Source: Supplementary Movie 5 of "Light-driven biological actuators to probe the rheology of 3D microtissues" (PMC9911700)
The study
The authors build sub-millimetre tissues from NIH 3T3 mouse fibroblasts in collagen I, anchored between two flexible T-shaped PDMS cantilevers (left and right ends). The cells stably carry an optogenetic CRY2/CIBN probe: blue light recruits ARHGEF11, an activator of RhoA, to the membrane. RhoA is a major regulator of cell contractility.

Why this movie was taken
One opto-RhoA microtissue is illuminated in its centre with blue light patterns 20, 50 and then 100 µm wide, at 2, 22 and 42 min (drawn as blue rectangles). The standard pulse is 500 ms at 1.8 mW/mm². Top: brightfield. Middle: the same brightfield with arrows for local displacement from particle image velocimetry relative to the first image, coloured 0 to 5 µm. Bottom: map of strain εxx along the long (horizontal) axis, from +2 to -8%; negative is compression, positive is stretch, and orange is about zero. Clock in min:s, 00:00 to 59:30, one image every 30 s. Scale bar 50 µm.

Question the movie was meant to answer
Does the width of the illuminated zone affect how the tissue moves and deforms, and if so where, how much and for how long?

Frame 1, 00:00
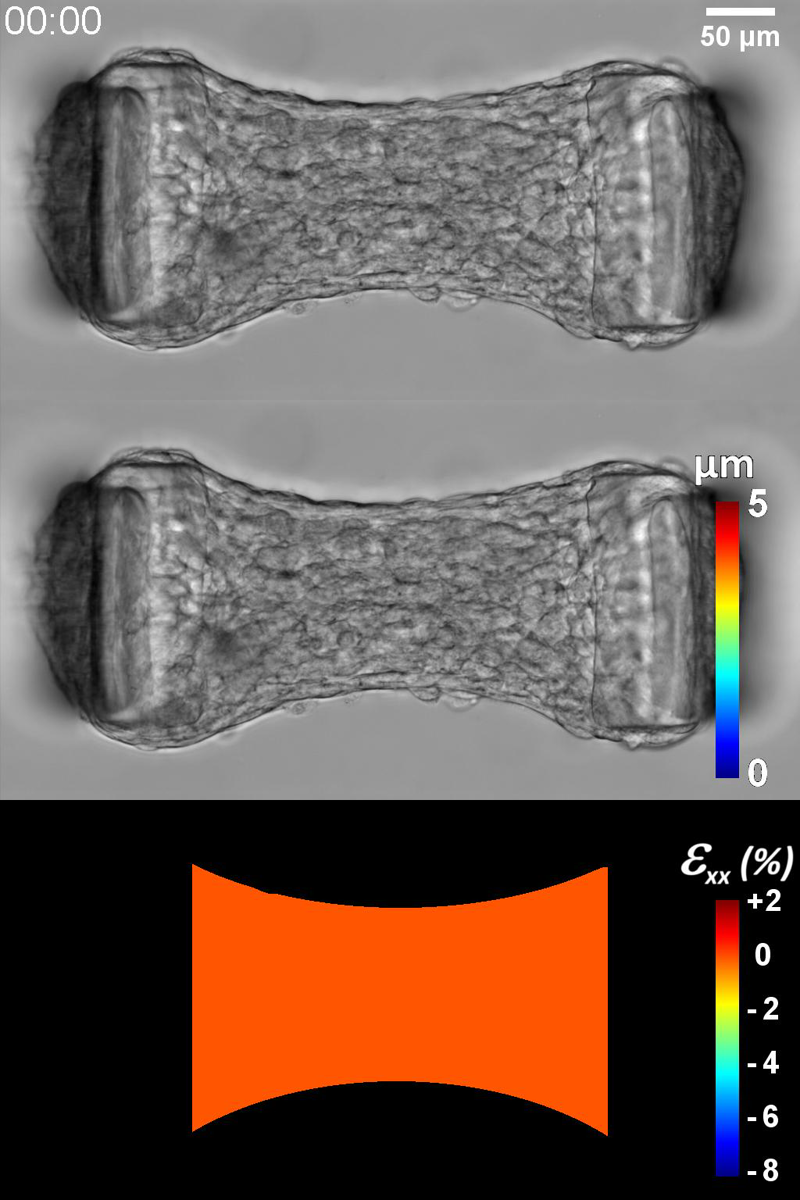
Several hundred or more NIH 3T3 fibroblasts, packed in collagen I, form a single contractile band here, wrapped around two flexible cantilevers. In such tissues, actomyosin in each cell pulls on neighbours and matrix, and the bending cantilevers resist, so the band sits under standing tension. The frame fits that: the free sides curve inward to a narrow waist, as expected when contractile tension along the edge balances inward pull from the bulk, and the cells lining those sides are stretched thin along them. Cell outlines in the bulk tend to run between the anchors, whereas near the cantilever heads they look rounder and less ordered, probably because tension there is less uniaxial.

Blue light will make CRY2 bind membrane-anchored CIBN, bringing ARHGEF11 to the membrane, where it loads RhoA with GTP. RhoA then acts through ROCK to raise myosin II activity, and through formins to promote actin assembly. Widening the central stimulated zone asks how the lit cells' shortening is shared with unlit neighbours in series, and whether the tissue recovers elastically.

No pulse has been given yet, so this is resting tone. Uniform zero strain and absent displacement arrows reflect its role as the reference image; they do not mean the tissue is unstressed.

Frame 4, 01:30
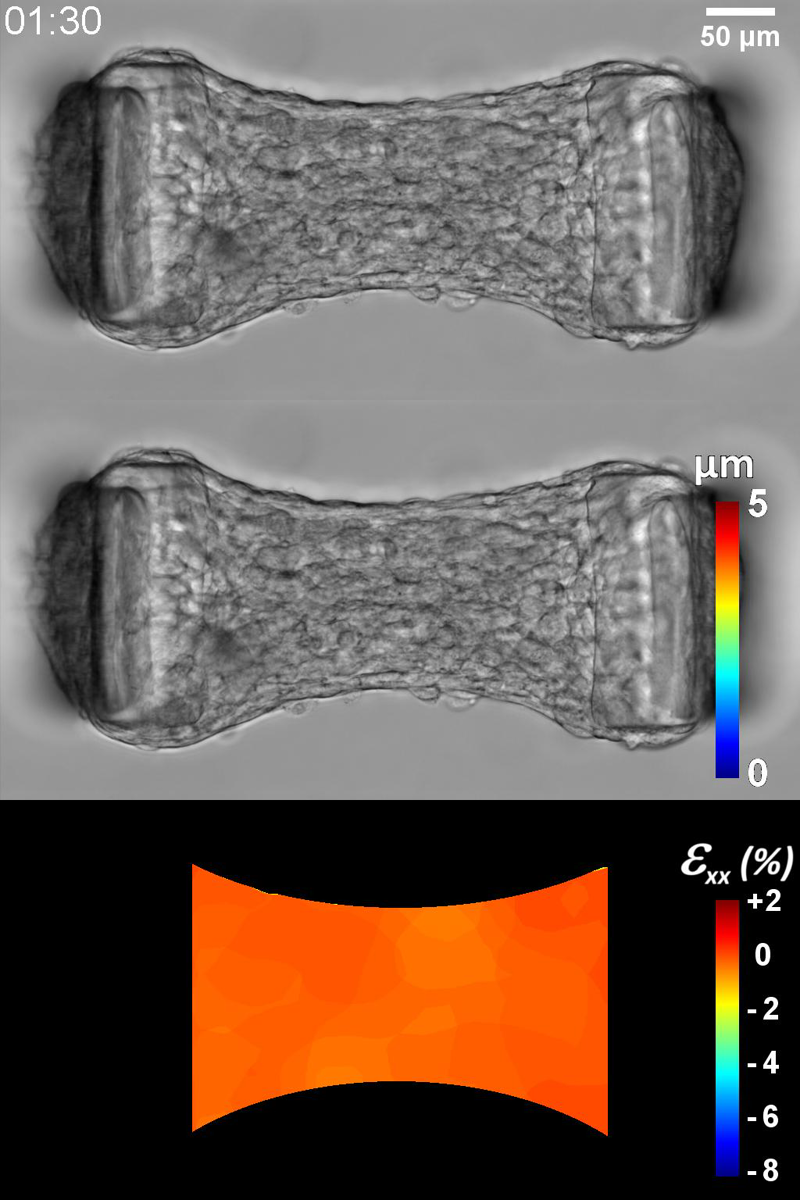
The unstimulated tissue is almost in balance: over these 90 s the fibroblasts' pull and the cantilevers' resistance nearly match, with no displacement arrows and no visible change at the waist. Resting tone nevertheless wins slightly. Both anchors creep inward by about 0.25 µm, well below the arrow threshold of roughly 0.9 µm, so the band shortens by about 0.5 µm in all. Because the two ends move in opposite directions, a shift of the whole field cannot explain it. Myosin is presumably cycling on actin throughout, and a small rise in its activity would be enough; settling of the tissue, or weak activation of the probe by imaging light, is also possible.

The strain map has broken into faint patches that stay within about half a percent of zero, and its average drifts slowly toward compression, to about -0.1%. Individual patches could be local cell activity or tracking noise. No blue pulse has been given yet, and both the noise and this slow creep form the background against which the first, 20 µm pulse at 2 min should be judged.

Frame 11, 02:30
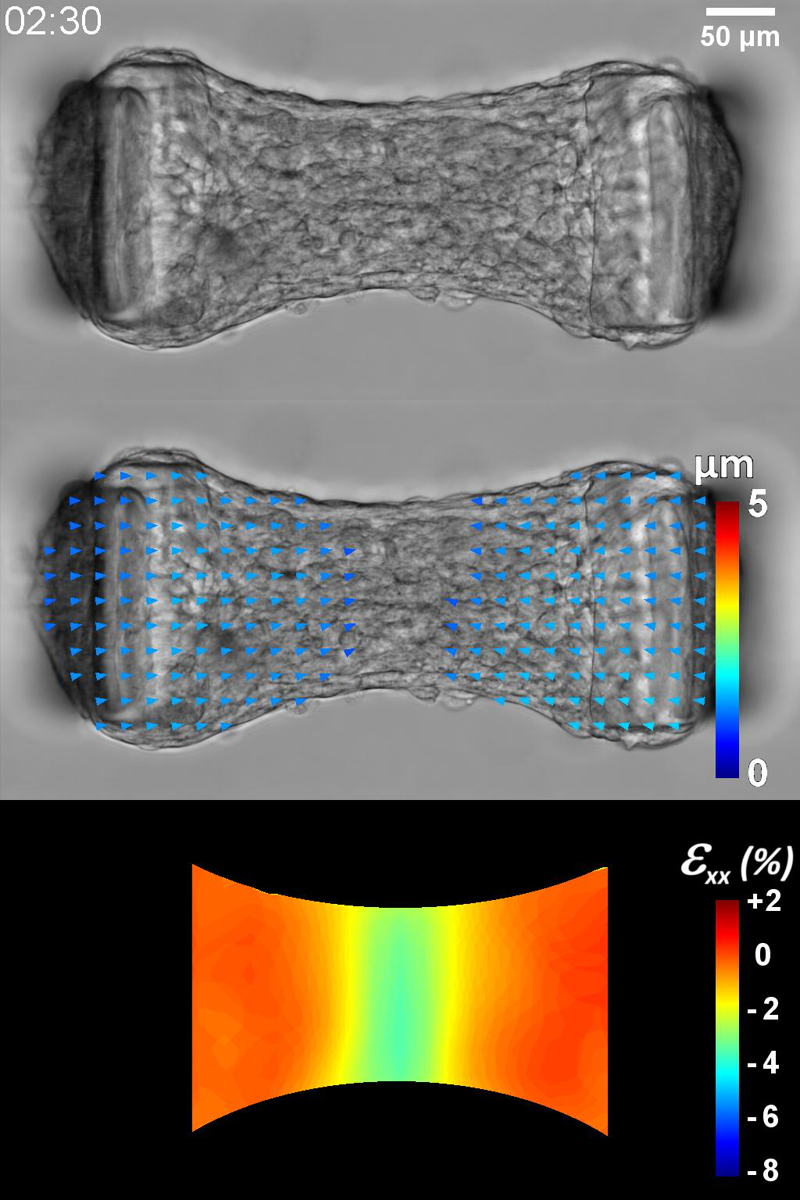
Within 30 s of the first 20 µm pulse at 02:00, the lit fibroblasts at the waist are shortening and drawing both halves of the tissue inward. This speed fits existing myosin II being switched on through recruited ARHGEF11, RhoA and ROCK, rather than new protein synthesis; the molecules themselves are not imaged here. Compression peaks at roughly 3-4% at mid-tissue, far above the earlier background, while cell outlines look almost unchanged.

The unlit flanks mostly ride along: their displacement, about 1 µm or slightly more, stays nearly uniform out to the cantilevers, so strain there is close to zero. The lit cells' pull is therefore transmitted through neighbours and collagen, and the anchors bend inward to allow net shortening. Slight stretch near the right anchor is barely above background.

Compression fades over a zone clearly wider than 20 µm. Mechanical coupling, cells extending beyond the light's edge and scattered light could all contribute, and displacement tracking also blurs sharp borders.

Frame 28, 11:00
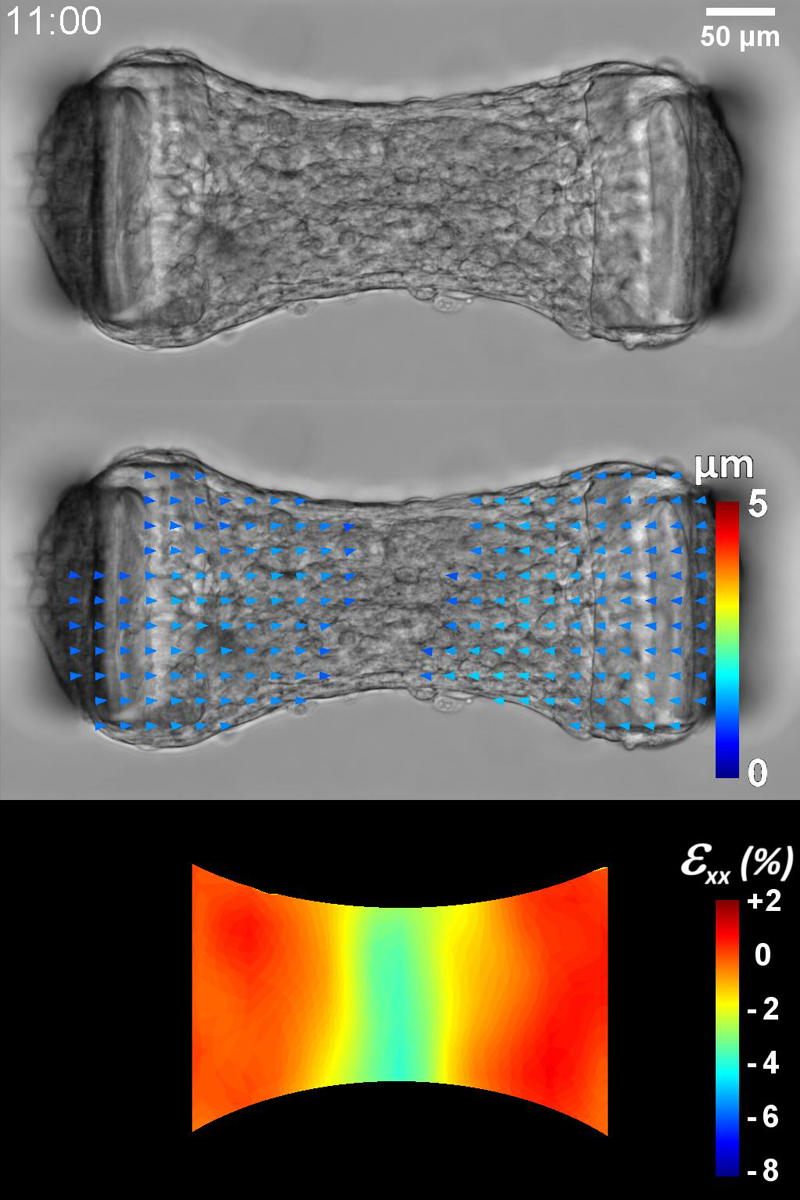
The brief 20 µm stimulus drives a contraction that far outlasts the light: the waist fibroblasts keep shortening until about 05:30-06:30, then relax more slowly. Central compression deepens to about 6%, with flank displacement slightly above 2 µm; by 11:00 these have fallen to about 3.5% and 1-1.5 µm. The rise probably reflects RhoA-ROCK signalling building up myosin activity. The decline fits CRY2 releasing CIBN, which takes about 5 min in epithelial cells carrying a similar probe (PMC5309899), followed by RhoA inactivation and myosin dephosphorylation. Stretched matrix and bent cantilevers would then pull the tissue back out.

Compression stays centred on the waist, so there is no sign of contraction spreading as a wave through unlit cells. The flanks do not simply ride along, however. At 11:00 the waist is about as compressed as at 02:30, yet the anchors are displaced about a tenth less, and weak stretch, under 1%, has built up in both flanks, strongest on the right about 3 min after the waist was shortest. The unlit tissue may be yielding viscoelastically under the centre's pull.

Meanwhile one cell on the lower free edge, just beside the lit band, rounds up and begins to swing away from the tissue. Cause and timing cannot be linked from one cell.

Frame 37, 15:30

====

▸ **AIM OF THE TASK**
Each line from the start of the entries above through the line with "Several hundred or" should be duplicated exactly, leaving out the pictures.

▸ **EXPECTED ANSWER**
Source: Supplementary Movie 5 of "Light-driven biological actuators to probe the rheology of 3D microtissues" (PMC9911700)
The study
The authors build sub-millimetre tissues from NIH 3T3 mouse fibroblasts in collagen I, anchored between two flexible T-shaped PDMS cantilevers (left and right ends). The cells stably carry an optogenetic CRY2/CIBN probe: blue light recruits ARHGEF11, an activator of RhoA, to the membrane. RhoA is a major regulator of cell contractility.

Why this movie was taken
One opto-RhoA microtissue is illuminated in its centre with blue light patterns 20, 50 and then 100 µm wide, at 2, 22 and 42 min (drawn as blue rectangles). The standard pulse is 500 ms at 1.8 mW/mm². Top: brightfield. Middle: the same brightfield with arrows for local displacement from particle image velocimetry relative to the first image, coloured 0 to 5 µm. Bottom: map of strain εxx along the long (horizontal) axis, from +2 to -8%; negative is compression, positive is stretch, and orange is about zero. Clock in min:s, 00:00 to 59:30, one image every 30 s. Scale bar 50 µm.

Question the movie was meant to answer
Does the width of the illuminated zone affect how the tissue moves and deforms, and if so where, how much and for how long?

Frame 1, 00:00
Several hundred or more NIH 3T3 fibroblasts, packed in collagen I, form a single contractile band here, wrapped around two flexible cantilevers. In such tissues, actomyosin in each cell pulls on neighbours and matrix, and the bending cantilevers resist, so the band sits under standing tension. The frame fits that: the free sides curve inward to a narrow waist, as expected when contractile tension along the edge balances inward pull from the bulk, and the cells lining those sides are stretched thin along them. Cell outlines in the bulk tend to run between the anchors, whereas near the cantilever heads they look rounder and less ordered, probably because tension there is less uniaxial.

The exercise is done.